Nobody wants to get rid of Pluto, and if you say that Pluto's not a planet—that it's just a crazy small thing out on the edge of the solar system—people look at you like you're a big cosmic bully.
The word planet is a word that lives in people's minds and imaginations. Pluto is a planet because for 75 years everybody's known that Pluto is a planet, not because there's a scientific reason.
Astronomers don't like that because they think they own the word planet, but the word has been around for 2,000 years, and it's never been a scientific word, and it doesn't need to be.
The analogy I use is the word continent. There's no scientific definition for the word continent. If you could come up with a scientific definition that encompasses the seven continents, I'd be impressed. Go ahead and try. Madagascar might be a continent because it's on a separate geological plate. Europe? No, definitely not—why is it separate from Asia? I have no idea. Australia? Sure. Maybe we'd make New Zealand one. New Zealand's got two plates. Anyway, you'd never hear geologists argue about this because they don't care. In geology, it doesn't matter whether society calls these things continents or not. They talk about what's there: continental crusts, continental dynamics, and so forth. I think astronomers should take that cue and say, let's be realistic—society wants labels on a small number of things we know about.
As scientists, of course, we need to know the difference between the eight things that are, let's say, major planets versus the minor planets. That way, we'll have good scientific names, just like geologists. And if people want to call Pluto a planet, let them call Pluto a planet.

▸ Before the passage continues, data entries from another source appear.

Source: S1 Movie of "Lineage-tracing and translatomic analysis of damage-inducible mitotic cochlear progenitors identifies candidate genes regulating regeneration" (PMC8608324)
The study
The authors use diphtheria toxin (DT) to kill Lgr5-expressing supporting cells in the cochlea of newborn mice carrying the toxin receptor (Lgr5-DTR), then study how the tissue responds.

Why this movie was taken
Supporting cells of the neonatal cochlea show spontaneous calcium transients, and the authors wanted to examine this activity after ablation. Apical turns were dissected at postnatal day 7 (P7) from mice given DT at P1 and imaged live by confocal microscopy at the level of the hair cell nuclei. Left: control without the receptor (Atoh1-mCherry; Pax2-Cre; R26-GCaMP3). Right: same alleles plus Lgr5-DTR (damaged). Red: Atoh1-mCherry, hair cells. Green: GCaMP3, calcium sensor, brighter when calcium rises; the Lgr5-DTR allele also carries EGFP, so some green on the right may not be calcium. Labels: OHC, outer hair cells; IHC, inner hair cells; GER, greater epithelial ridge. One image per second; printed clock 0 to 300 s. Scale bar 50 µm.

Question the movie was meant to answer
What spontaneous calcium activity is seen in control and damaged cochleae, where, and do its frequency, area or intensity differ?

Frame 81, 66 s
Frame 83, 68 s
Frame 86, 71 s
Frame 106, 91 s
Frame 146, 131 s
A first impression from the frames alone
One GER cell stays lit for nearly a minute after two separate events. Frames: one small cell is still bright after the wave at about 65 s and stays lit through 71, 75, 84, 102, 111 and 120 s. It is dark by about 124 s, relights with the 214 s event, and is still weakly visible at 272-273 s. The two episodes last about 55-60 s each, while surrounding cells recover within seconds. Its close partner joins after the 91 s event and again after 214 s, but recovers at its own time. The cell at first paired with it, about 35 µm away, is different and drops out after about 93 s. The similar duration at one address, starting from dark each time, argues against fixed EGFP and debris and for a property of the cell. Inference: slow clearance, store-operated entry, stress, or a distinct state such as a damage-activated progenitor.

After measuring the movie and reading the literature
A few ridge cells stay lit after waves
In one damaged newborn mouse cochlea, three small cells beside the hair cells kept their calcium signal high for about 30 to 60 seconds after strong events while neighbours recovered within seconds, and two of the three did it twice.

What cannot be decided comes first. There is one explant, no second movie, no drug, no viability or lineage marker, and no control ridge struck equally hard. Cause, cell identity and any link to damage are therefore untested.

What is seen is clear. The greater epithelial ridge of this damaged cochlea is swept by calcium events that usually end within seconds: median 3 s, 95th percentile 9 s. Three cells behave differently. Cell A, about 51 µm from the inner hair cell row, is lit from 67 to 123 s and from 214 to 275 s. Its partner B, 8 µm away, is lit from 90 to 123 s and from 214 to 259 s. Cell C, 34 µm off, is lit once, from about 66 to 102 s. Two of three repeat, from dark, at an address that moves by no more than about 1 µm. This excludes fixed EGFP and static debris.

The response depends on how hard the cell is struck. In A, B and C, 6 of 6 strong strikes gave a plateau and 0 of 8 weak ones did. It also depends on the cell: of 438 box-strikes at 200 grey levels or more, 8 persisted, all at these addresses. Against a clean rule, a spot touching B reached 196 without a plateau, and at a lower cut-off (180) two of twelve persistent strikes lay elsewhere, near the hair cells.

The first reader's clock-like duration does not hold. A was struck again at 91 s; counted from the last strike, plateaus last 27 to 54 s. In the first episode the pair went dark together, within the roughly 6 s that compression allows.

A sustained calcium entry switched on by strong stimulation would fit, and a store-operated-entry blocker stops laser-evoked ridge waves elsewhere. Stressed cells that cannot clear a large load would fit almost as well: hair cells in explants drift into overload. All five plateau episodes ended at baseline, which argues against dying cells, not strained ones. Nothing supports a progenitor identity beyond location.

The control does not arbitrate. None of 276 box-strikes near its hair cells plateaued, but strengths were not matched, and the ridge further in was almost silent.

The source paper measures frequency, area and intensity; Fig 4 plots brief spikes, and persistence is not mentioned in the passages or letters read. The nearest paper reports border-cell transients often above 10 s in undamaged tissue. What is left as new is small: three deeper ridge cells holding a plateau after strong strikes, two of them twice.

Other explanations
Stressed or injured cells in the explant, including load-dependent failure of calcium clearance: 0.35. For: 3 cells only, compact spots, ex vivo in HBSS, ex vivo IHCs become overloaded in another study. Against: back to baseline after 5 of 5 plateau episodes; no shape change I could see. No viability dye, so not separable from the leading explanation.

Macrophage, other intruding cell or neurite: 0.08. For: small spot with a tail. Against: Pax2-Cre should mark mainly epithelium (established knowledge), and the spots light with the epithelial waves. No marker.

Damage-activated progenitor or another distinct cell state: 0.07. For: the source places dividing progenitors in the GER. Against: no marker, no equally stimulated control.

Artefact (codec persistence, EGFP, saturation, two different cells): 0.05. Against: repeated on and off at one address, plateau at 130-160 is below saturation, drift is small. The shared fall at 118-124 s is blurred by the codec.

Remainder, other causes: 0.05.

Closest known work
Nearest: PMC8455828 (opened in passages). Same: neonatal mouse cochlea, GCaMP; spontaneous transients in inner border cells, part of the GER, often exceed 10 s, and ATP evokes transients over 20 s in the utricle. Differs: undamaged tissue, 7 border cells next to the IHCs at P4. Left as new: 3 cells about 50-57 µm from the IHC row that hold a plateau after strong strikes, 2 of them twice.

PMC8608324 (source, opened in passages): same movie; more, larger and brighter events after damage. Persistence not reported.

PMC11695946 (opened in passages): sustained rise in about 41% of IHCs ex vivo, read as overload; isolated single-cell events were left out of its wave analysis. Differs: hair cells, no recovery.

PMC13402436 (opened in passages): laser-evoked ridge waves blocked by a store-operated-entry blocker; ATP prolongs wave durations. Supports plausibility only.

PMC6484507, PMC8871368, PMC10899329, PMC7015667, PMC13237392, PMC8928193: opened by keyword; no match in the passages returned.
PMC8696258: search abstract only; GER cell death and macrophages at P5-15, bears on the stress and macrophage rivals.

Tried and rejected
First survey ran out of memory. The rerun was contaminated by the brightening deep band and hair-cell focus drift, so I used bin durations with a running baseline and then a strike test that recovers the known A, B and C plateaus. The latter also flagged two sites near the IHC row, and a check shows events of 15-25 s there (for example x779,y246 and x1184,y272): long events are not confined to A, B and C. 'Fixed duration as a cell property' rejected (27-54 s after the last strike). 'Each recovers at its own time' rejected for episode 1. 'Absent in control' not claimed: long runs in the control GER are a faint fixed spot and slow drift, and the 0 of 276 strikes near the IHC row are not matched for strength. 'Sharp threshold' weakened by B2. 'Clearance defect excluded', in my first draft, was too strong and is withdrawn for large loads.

But then you have to think about calling Xena a planet because it's bigger. So if the International Astronomical Union wants to call Xena the 10th planet and give it a formal name, that'll be fine by me too.
What do I do next? Well, if I'm still doing this down the road it means I'm stuck in a rut. Sometimes people can just go on forever doing something that gets increasingly less interesting. But I couldn't, even if I wanted to, because we've run out of sky.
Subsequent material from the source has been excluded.